When it's quite apparent marriage is not the answer for a
couple, he has turned them down before.
The Reverend jokes around at the Dost's wedding rehearsal
Then there
are those he does marry, only to see the marriage end in divorce.
He keeps track of them, in fact. He has a 40 percent divorce
rate.
"I'm
better than the national average," he says. "Actually,
I'm not better. My couples are."
He used
to take the divorces of couples he married personally. He
saw them as failures. He has since changed his outlook.
Now he
sees himself a communicator. His responsibility is to communicate
truths regarding more than marriage, but life and family as
well.
"A
lot of couples think that having kids is no big deal when
it's a huge deal," he says, noting many of the couples
he has married have divorced and now are more concerned about
blending than creating families.
Rehnberg
will offer his insights before and after weddings, as couples
often turn to him for advice and counseling down the line.

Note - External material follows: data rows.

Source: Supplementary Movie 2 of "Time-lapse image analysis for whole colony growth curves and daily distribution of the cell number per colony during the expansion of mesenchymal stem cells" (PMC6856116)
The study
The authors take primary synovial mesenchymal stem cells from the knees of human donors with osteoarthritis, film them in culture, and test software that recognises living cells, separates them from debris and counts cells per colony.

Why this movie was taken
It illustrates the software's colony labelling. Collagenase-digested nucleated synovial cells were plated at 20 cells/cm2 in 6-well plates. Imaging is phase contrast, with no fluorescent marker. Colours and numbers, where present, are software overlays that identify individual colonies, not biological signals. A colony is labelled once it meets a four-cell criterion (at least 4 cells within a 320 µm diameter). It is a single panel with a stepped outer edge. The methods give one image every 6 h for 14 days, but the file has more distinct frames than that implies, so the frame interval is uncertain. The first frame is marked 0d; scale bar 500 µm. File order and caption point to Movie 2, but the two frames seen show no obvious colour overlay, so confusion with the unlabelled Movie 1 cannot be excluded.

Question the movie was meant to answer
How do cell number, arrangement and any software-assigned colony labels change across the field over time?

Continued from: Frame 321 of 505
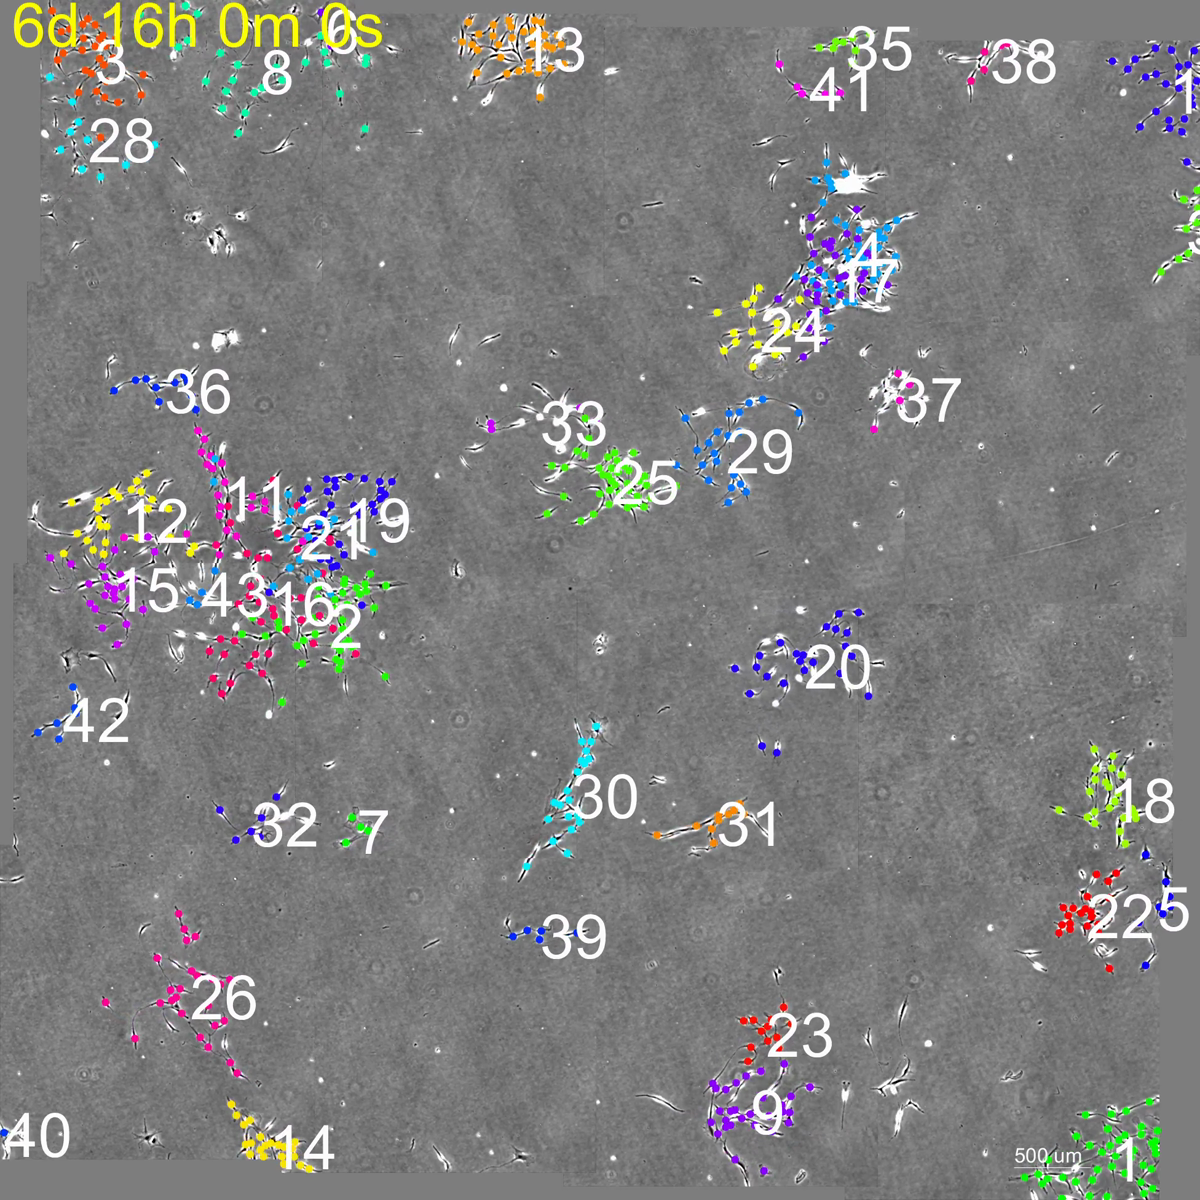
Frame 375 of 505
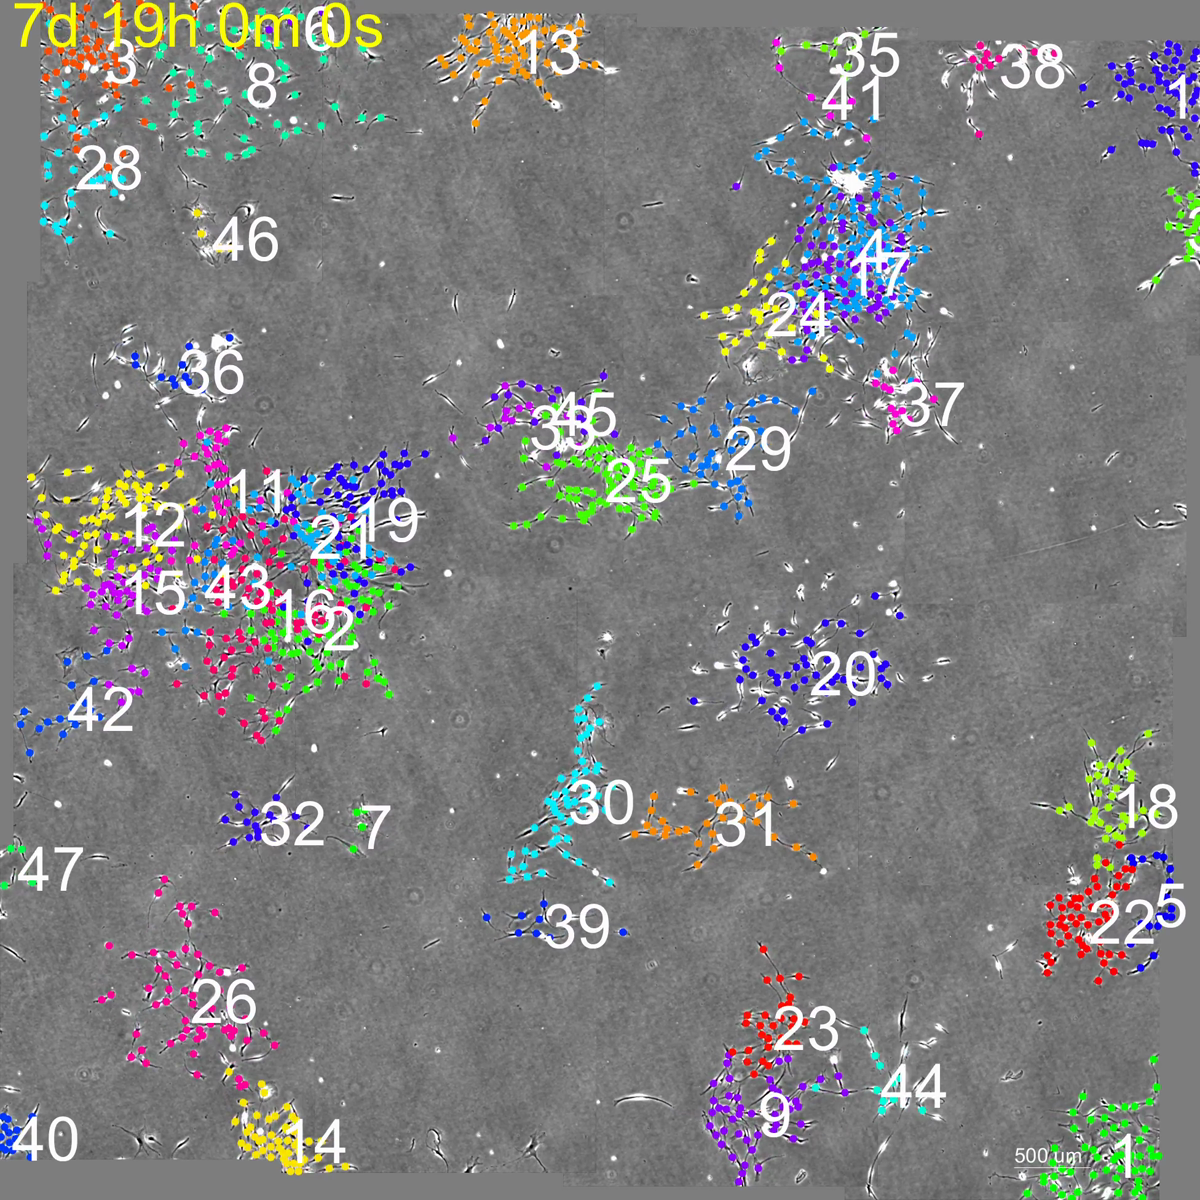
The stromal cells are now filling in and widening existing colonies much more than founding new ones. Only four labels are added in 27 h, three of them within the first 4.5 h, while most colonies grow. Colony 20 goes from about twenty marked cells to around 45, with more unmarked short, bright cells at its rim, so the earlier doubling time of about 20 h still holds. Some of those rim cells may be rounded for division, but loosely attached cells would look similar.

Colony 31 begins as a narrow stream and fans out from about 7d 1h as its daughters crawl apart. Colony 30 keeps its aligned axis, probably because its neighbours still guide one another. Colonies 7, 39 and 46 stay at a handful of cells, so a growth difference of roughly tenfold persists between groups, which points to slow cycling, arrest or cell loss.

Expanding fronts now meet: 22 reaches 18, 26 reaches 14, and 25, 29 and 33/45 nearly join. The left network grows denser without visible growth arrest.

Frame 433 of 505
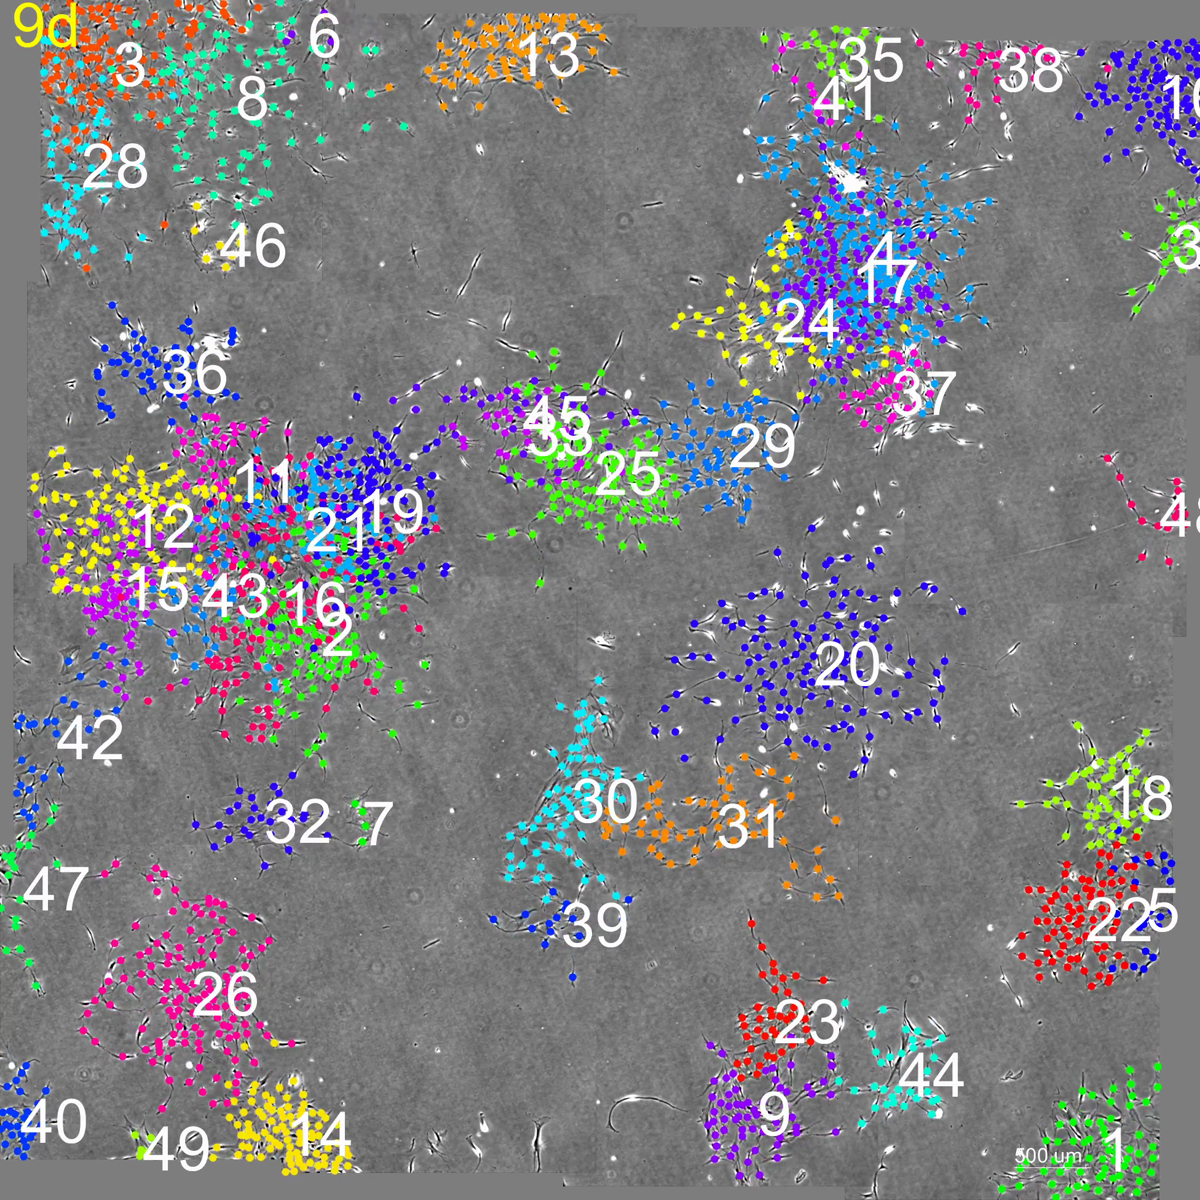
The stromal cells are still multiplying, but the field as a whole is beginning to slow. Marked cells rise from about 1,500 to 2,500 in 29 h, a doubling time near 38 h against about 24 h in the interval before, although missed cells in crowded areas could exaggerate this. Colony 20 goes from about 47 marked cells to around 115 while its area roughly triples, from 0.7 to 2.2 mm². Spacing therefore stays constant or loosens slightly: its cells probably crawl outward at least as fast as they divide. Some of the gain is rim cells that were previously unmarked, so true doubling there is slower than the markers imply, probably nearer 30 h. Colony 29 instead fills in within much the same footprint, hemmed by colony 25 and the growing 4/17/24 mass; crowding or lower motility could explain this.

Colony 31 now meets 30, and 37 presses into the 4/17/24 mass, so spatial groups increasingly stop representing clones. Labels 48 and 49 mark small groups where spindles were already present, suggesting slow founders more than new attachment.

Colony 7 remains at a handful, but 39 has grown to roughly a dozen, so my grouping of it with stalled colonies was premature; slow cycling or later detection fits better than arrest.

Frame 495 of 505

Unfortunately, he says, he often is sought too late in the
game.
"If
I get a phone call, the bride and groom are hoping I can save
their marriage from divorce. By the time they call me, I'm
the last resort."
Weddings,
marriage and family counseling and, of course, standup comedy
aren't the only services "Rent a Rev" Rehnberg offers.
He performs baptisms, baby dedications, house blessings and
funerals.
"I've
buried several grandmothers that were smitten by me at weddings,
and I've also buried children of people that I've married,"
he says.
He said
he basically is invited to involve himself in the lives of
people in a pastoral way without being a pastor, which is
a job he doesn't miss.
"I,
frankly, get to jump in in the special times when the church
can't or won't go," Rehnberg says. "I get to fulfill
that which would be left as a vacuum."